Growing Old And Signing Treaties

This past weekend, Alpa Chino and I had a serious, mostly, conversation about maturity. We both reached the conclusion that we are adults now (it may surprise some of you that we had not already established this) and that it is time we began acting like adults in a relationship.

I'll share some examples of the ways, I think, our relationship was/is lacking in "maturity".

I sometimes pinch his cheeks for no reason, and I mean the cheeks on his face mind you. We'll be sitting on the couch, watching TV or something, and then all of a sudden I'll reach over and pinch! I know that this annoys him but he lets me get away with it--sometimes. Other times he attempts to tickle me to death in retribution and I am very ticklish so this usually leaves me gasping for breath. Also, he frequently refers to me as "dingbat" while I use terms like "barawo" or "ode". Sometimes ALL these things happen in the order that I have just described.

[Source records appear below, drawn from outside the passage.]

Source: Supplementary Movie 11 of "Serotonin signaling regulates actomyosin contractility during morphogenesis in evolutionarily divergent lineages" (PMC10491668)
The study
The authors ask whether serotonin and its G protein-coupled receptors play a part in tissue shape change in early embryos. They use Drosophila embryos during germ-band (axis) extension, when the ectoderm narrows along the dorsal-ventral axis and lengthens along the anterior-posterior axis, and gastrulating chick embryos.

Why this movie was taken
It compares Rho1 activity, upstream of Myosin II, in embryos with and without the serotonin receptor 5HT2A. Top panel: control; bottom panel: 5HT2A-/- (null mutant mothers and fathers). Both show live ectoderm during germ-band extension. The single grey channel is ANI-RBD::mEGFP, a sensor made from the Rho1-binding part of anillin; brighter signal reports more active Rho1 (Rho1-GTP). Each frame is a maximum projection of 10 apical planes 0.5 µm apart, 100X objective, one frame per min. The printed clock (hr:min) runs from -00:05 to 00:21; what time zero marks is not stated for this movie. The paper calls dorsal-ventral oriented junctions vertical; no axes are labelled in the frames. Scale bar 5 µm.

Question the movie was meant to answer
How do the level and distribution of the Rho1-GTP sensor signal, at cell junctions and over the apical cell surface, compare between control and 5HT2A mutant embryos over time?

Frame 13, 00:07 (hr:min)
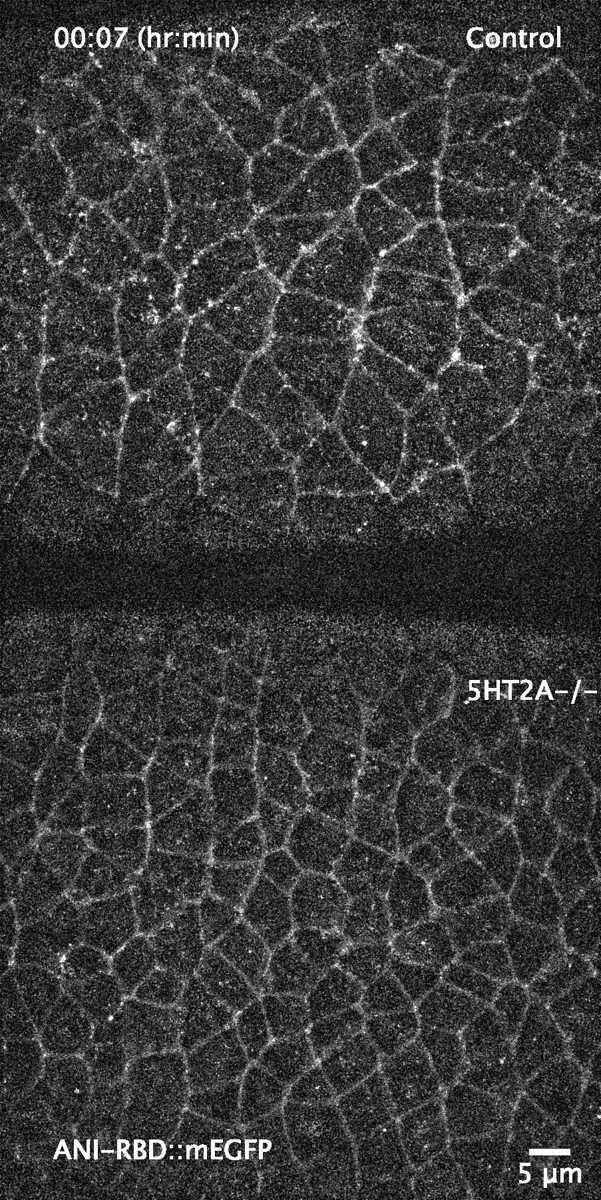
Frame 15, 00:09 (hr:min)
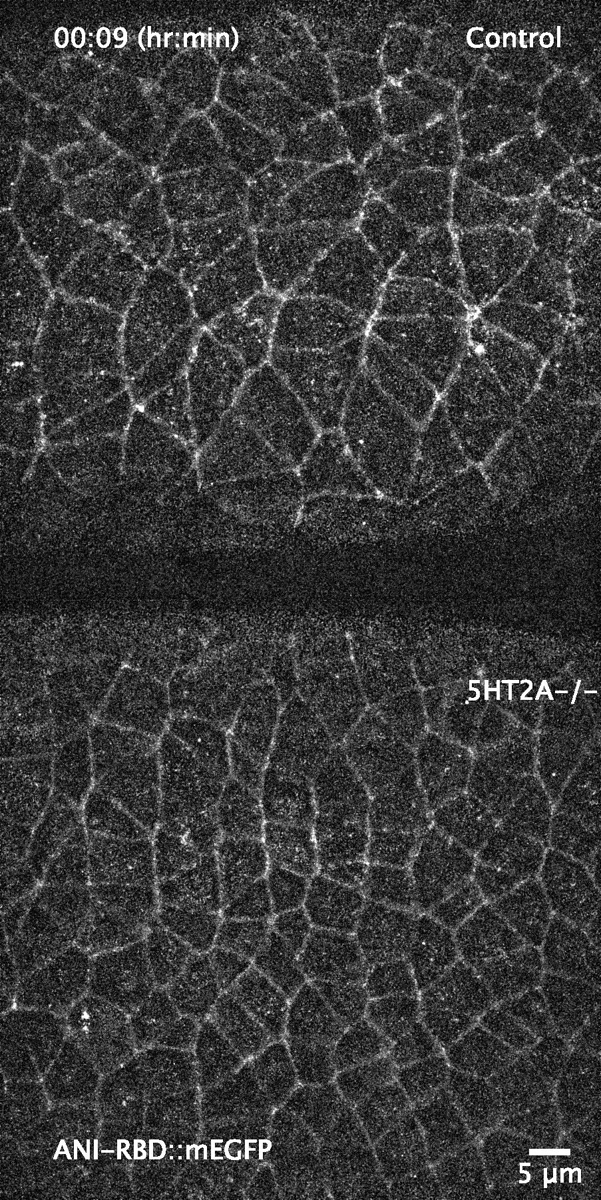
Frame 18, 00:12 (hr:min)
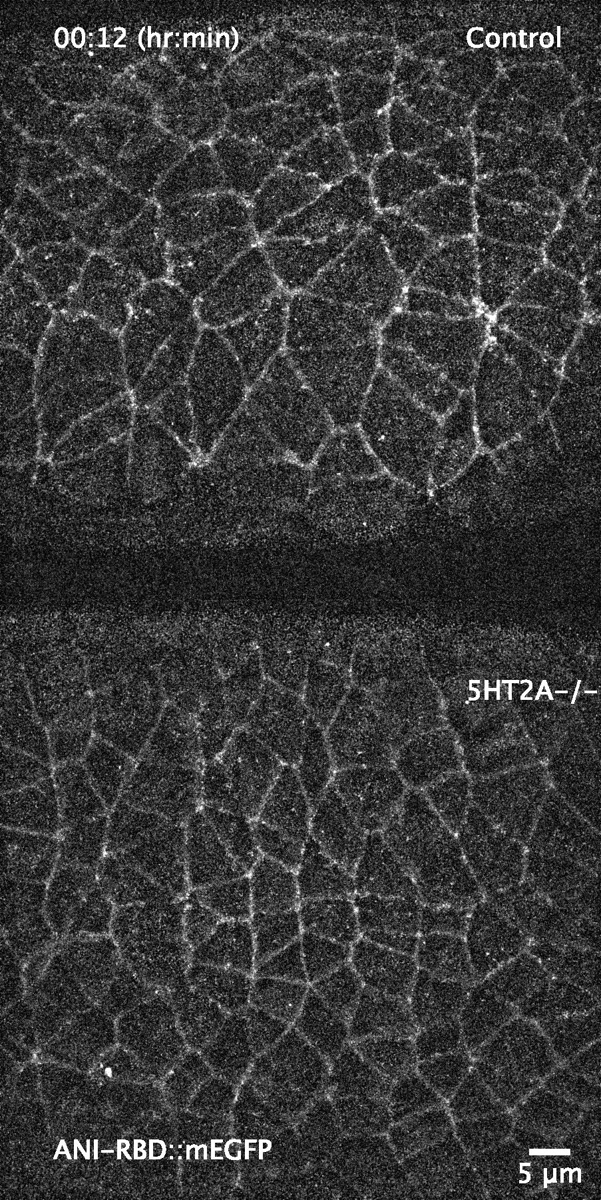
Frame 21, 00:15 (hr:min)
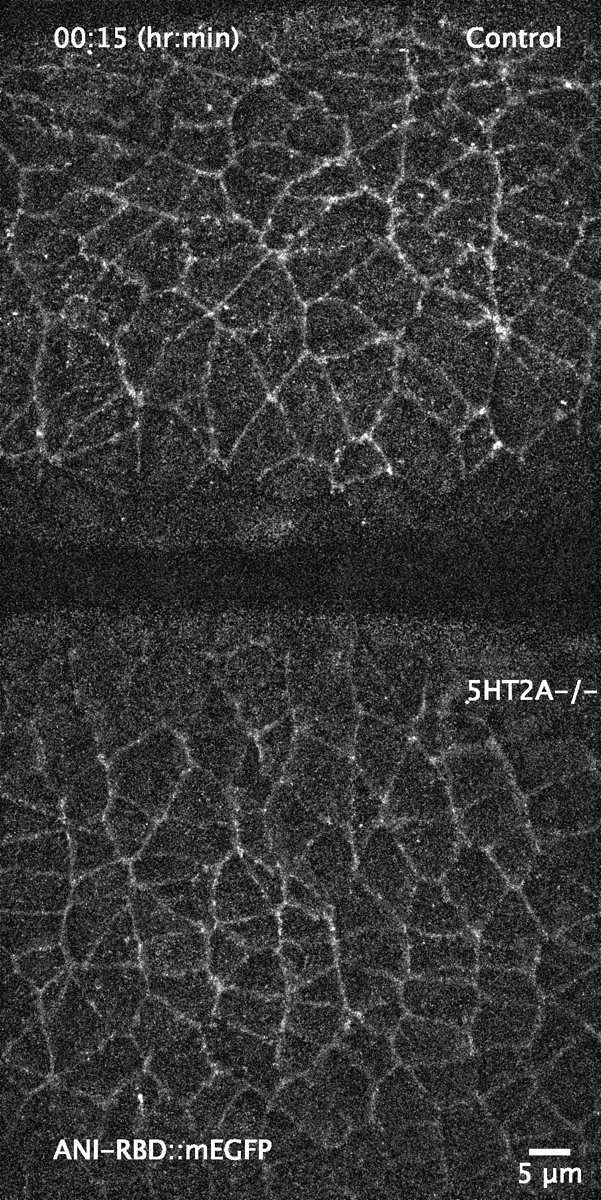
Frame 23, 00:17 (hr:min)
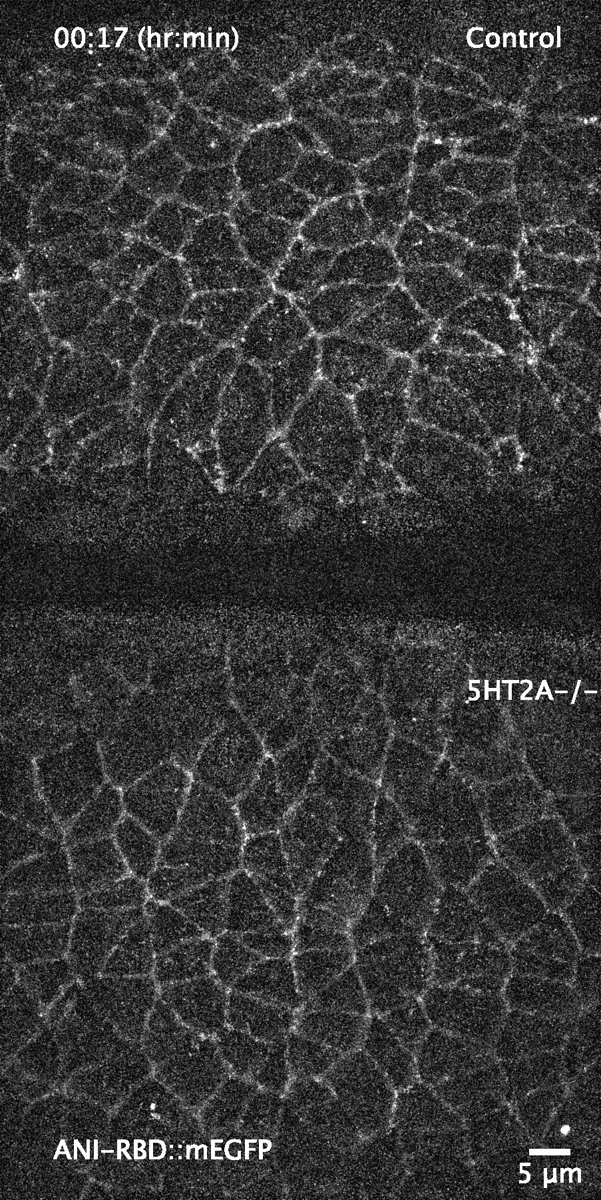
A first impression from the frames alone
Active Rho1 returns repeatedly to one collapsed-contact vertex until the rosette appears to resolve. Seen: after the contact draws into a vertex (00:07), dense sensor patches come and go at this site at 00:09-00:10, 00:12, 00:14 and 00:18, with thinner signal between. The strongest signal is largely gone at 00:19, when the wedge-shaped cell stands away from the cable. Known: Rho1/Myosin II shortens vertical junctions, and medial pulses last a minute or two. Inference: the multicellular vertex may act as a local re-trigger (tension-sensitive RhoGEF, or concentrated receptor or adhesion) that fires until exchange is finished. The background describes signal level and polarity, not memory at a single vertex. No equally recurrent vertex was noticed in the mutant.

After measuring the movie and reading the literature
Active Rho lingers where many cells meet
In one control fly embryo, one point where several cells meet was the brightest spot of active Rho1 in 10 of 11 one-minute frames, with one clear dip before it faded; it looks steadily bright rather than repeatedly re-fired, and why it is so bright is untested.

Tests first. The re-trigger idea needs several rosettes, a membrane marker, 5-10 s frames and cuts to neighbouring junctions. None can be run here: the Rho1 movies have one-minute frames and no membrane channel. Movie 2 has 15 s frames and E-cadherin, but follows myosin and gave only two control tracks of order five or more. What follows rests on one vertex in one embryo.

During germ-band extension cells trade neighbours by collapsing vertical contacts into shared vertices. The first reader saw one such vertex light up repeatedly with the Rho1-GTP sensor. The vertex is real: it is the brightest spot of the control panel in 10 of 11 frames from 00:08 to 00:18, and its nine-frame run is the longest of 304 control and 78 mutant chains. Signal is lost at 00:19.

The repetition is mostly not there. From 00:08 to 00:15 the signal varies by about 8%; 00:11 is a 12% dip and 00:13 is a bright frame, not a gap. One clear interruption remains, at 00:16. Its recovery is larger than usual for other spots, which speaks against dismissing it as ordinary noise. By then the wedge-shaped cell already stands off the cable, and the vertex brightens once more afterwards, so firing does not end with that separation.

Why it is bright is open. Surrounding edge signal projected inward predicts the disk within about 20% in frames 14-21, and in Movie 2 myosin rises in step with E-cadherin at vertices of order three to six. But the prediction shifts with background. The vertex lies above most control spots however it is compared at low background, and none of 483 other control spots with six or more counted spokes reaches its median brightness. The spoke count itself is unreliable. So edge convergence may not suffice, and extra local Rho1 activity, without memory, is possible (about 35%).

Genotype: the mutant shows no comparable spot, but its sensor is dimmer throughout, as the paper reports, so nothing follows about 5HT2A. Movie 12 has one persistent vertex, in the 5HT2A++ panel.

The paper masks vertices out of junction measurements and Fig. 4 has no vertex course. Cyclic myosin and E-cadherin at germ-band vertices are already published (PMC6037471). What is left as new is a single Rho1-GTP series at a rosette. I rate a steadily bright vertex without memory at about 80%, and the memory reading at about 5%.

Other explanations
(1) Sustained extra Rho1 activity at the vertex, about 35% (included in the 80%). For: checks residuals; published tension-dependent myosin at tricellular junctions. Against: n = 1, no membrane marker; Movie 2 shows no clear myosin excess per Ecad at high-order vertices.
(2) Local re-trigger with memory until exchange finishes, about 5%. For: one dip and recovery, the recovery larger than usual. Against: only one clear interruption; wrong gap at 00:13; wedge already detached before the last brightening; order-4+ vertices in Movie 2 controls burst no more often (0.17 against 0.20 per min). Sampling at 1 min cannot resolve cycles near 2 min, so it is not excluded.
(3) Pulses or puncta moving into the vertex, about 10%. For: adjacent clusters such as (475,349) in frame 15. Against: the signal stays at the vertex in most frames.
(4) Focus, bleaching or display, about 5%. Against: slow panel decline, few saturated pixels, no panel-wide dip at 00:16. Local height change within the projection is untested.

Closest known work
Nearest: PMC6037471, passages opened. MyoII and E-cadherin at germ-band vertices accumulate and disperse in cycles tied to cell area, with peak enrichment at length stabilisation. Same tissue and stage. Left as new here: only one vertex followed with a Rho1-GTP sensor, at higher order.
PMC4775222, passages opened: multicellular vertices resolve in pulses (period 126 s) linked to contraction of surrounding cells; no Rho1 series in the passages read.
PMC11888364 preprint, passages opened: Fimbrin at tricellular junctions under tension amplifies myosin there; no Rho1 series at a rosette in the passages read.
PMC11500814, passages opened: vertex model in which tension remodelling and mechanical memory stabilise high-order vertices; theory.
PMC6894751: abstract only.
No Rho1-GTP time course at a rosette was found in 9 searches of open papers.

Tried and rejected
Watershed on the Rho1 channel over-segmented, replaced by disk, ring and spoke measures. Brightness linking mislinked, so positions were hand-placed with recentring. Additive overlap test rerun with three backgrounds: the earlier near-1 agreement is background-dependent, and the spoke count is not valid as a cell count (a check crashed). My earlier statement that the mutant has no equally crowded vertex is withdrawn: it was not measured; the mutant has 300 spots with 6+ counted spokes, none reaching this brightness, but its sensor signal is dimmer. Movie 2: mutant tracks of order 5+ had a higher median MyoII/Ecad (0.58, n = 4, against 0.49) though pooled detections did not (0.49). Global focus, saturation and bleaching rejected as cause of the dip.

For reasons still unknown to me, this weekend I decided--and he agreed--that we should exclude certain words, actions, and phrases (such as the infamous "You'll be just fine" which has begun to irritate even Mogaji) from our vocabulary.

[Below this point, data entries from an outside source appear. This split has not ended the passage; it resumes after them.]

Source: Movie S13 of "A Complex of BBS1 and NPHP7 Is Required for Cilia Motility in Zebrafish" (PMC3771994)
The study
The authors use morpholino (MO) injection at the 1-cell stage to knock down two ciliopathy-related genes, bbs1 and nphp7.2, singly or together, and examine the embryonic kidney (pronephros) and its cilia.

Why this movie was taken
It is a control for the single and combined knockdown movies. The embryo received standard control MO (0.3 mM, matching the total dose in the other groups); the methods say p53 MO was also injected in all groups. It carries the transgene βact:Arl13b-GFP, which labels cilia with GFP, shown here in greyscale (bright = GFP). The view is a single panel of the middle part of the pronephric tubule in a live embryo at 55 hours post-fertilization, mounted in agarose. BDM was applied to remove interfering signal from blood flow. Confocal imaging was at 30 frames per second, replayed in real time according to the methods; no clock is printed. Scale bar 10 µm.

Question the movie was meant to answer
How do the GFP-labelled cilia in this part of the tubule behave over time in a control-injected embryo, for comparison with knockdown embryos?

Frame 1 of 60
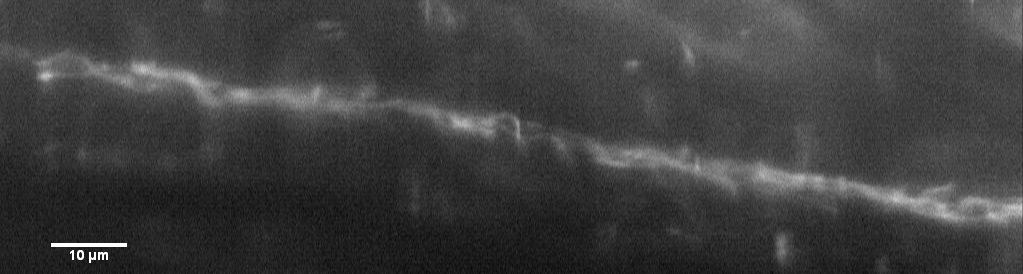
The pronephric tubule is a simple epithelial tube that carries filtrate from the glomerulus toward the cloaca, and its cells send cilia from their apical surfaces into the lumen. In zebrafish, other work shows that singly ciliated cells line this duct, with multiciliated cells interspersed in the middle region, and that their dynein-driven beating helps move fluid along. Arl13b, a small GTPase anchored in the ciliary membrane, carries the GFP here, so the cilia shine while the tubule cells stay nearly dark. BDM inhibits muscle myosin and quiets the heart, but it does not target axonemal dynein, so ciliary beating should persist. The recording tests whether control cilia beat, and how fast and how regularly, as a baseline for bbs1 and nphp7.2 knockdown.

At this moment the cilia fill a narrow lumen, lying along its axis and overlapping in a nearly continuous strand only a few micrometres wide, with no sign of the dilation seen in cystic kidneys. Individual cilia emerge where the strand loosens: one hooks over near the middle, and in the close-up others splay out or arch around a small gap. These curves are probably bends caught mid-beat, but one frame cannot separate beating from a fixed curve. Faint spots outside the tubule are probably cilia on neighbouring tissues.

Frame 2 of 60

We talked about it the way some couples might discuss a prenuptial agreement. I agreed to cease and desist any and all cheek pinching. He agreed to allow me to continue to call him "pookie"--at least I think he agreed. Before you say "aww", I would never call him "pookie" in public lest he lose some "manliness points". Although by writing this I guess I have called him "pookie" in public. But its all good since most of you don't know who he is. Also, there will be no more use of the terms "dingbat", "ode", or "barawo" by either party.

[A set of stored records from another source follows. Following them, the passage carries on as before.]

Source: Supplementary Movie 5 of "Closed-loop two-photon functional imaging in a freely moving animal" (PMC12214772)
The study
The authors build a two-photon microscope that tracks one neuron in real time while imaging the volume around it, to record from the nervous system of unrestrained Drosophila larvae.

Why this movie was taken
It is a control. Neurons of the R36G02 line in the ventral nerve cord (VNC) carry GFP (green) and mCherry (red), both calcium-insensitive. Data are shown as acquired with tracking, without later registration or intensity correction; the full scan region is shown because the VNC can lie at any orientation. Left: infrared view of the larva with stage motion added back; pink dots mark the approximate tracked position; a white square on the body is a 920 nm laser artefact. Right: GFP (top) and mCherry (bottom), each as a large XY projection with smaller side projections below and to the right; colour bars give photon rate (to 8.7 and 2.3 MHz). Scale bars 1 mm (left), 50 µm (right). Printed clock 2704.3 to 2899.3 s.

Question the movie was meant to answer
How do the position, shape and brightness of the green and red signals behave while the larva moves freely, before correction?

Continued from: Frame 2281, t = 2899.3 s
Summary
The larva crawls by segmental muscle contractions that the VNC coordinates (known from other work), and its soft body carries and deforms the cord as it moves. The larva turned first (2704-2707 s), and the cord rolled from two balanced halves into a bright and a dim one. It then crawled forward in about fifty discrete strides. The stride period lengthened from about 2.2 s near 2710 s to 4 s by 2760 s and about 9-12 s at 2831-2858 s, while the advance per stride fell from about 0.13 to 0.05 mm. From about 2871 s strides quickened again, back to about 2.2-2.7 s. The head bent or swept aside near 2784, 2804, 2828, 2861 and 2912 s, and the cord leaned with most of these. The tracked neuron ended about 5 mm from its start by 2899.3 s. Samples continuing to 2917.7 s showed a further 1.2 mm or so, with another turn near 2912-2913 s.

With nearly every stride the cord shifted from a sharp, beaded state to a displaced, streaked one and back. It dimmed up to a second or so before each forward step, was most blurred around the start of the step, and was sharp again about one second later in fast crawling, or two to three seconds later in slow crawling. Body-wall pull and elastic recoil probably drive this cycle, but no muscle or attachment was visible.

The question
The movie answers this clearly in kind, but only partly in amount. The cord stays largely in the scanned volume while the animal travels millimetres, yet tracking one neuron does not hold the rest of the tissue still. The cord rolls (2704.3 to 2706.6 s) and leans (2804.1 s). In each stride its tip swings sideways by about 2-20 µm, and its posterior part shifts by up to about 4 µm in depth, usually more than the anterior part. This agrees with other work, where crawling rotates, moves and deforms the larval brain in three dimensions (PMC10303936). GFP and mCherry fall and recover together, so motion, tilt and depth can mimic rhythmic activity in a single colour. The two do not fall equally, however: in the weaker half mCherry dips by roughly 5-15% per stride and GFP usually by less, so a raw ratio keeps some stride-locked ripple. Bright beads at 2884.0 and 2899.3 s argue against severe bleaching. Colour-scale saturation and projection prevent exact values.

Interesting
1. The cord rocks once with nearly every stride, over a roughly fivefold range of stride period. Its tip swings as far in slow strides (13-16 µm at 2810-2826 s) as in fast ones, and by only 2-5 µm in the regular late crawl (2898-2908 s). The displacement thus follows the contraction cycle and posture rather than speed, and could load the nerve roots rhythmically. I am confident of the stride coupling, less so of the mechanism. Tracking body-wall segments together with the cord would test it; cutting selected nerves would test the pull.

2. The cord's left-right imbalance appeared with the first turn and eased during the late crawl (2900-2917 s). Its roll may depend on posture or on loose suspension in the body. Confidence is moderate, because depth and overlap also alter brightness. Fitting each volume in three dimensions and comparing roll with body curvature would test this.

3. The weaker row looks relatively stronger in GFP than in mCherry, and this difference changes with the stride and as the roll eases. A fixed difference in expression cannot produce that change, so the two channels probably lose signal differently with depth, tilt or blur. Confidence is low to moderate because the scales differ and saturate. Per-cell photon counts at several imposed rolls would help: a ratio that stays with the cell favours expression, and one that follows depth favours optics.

There are other points to the "treaty" but there's no need to go into all of it.

This got me thinking about Chuck and Blair's "treaty" a few weeks ago on the Gossip Girl episode War At The Roses
I'm glad we reached an agreement. Most of the "immaturity" that needs weeding out from our relationship is because we were friends long before any of the "serious stuff" cropped up. Its mostly residual "friend play" from our pre-relationship days when we were younger and it was okay to do certain things.

When this relationship moved past the "friend" stage and we became "official", nothing really changed. Well...a few things changed, but the core of our relationship remained the same based on a very tight friendship. However, that core has since been upgraded with all the things involved with being in a "serious relationship" and we just need to reflect that.

I don't know if I'm explaining this properly.

The fact is, we are old and we are way past that "friends" stage in our relationship. Planning to move in together, attending family events, relocating for each other, those are not the acts of people who still jokingly call each other "barawo".

Of course this does not mean that we are going to lose all of the fun in the relationship, its just going to change a bit.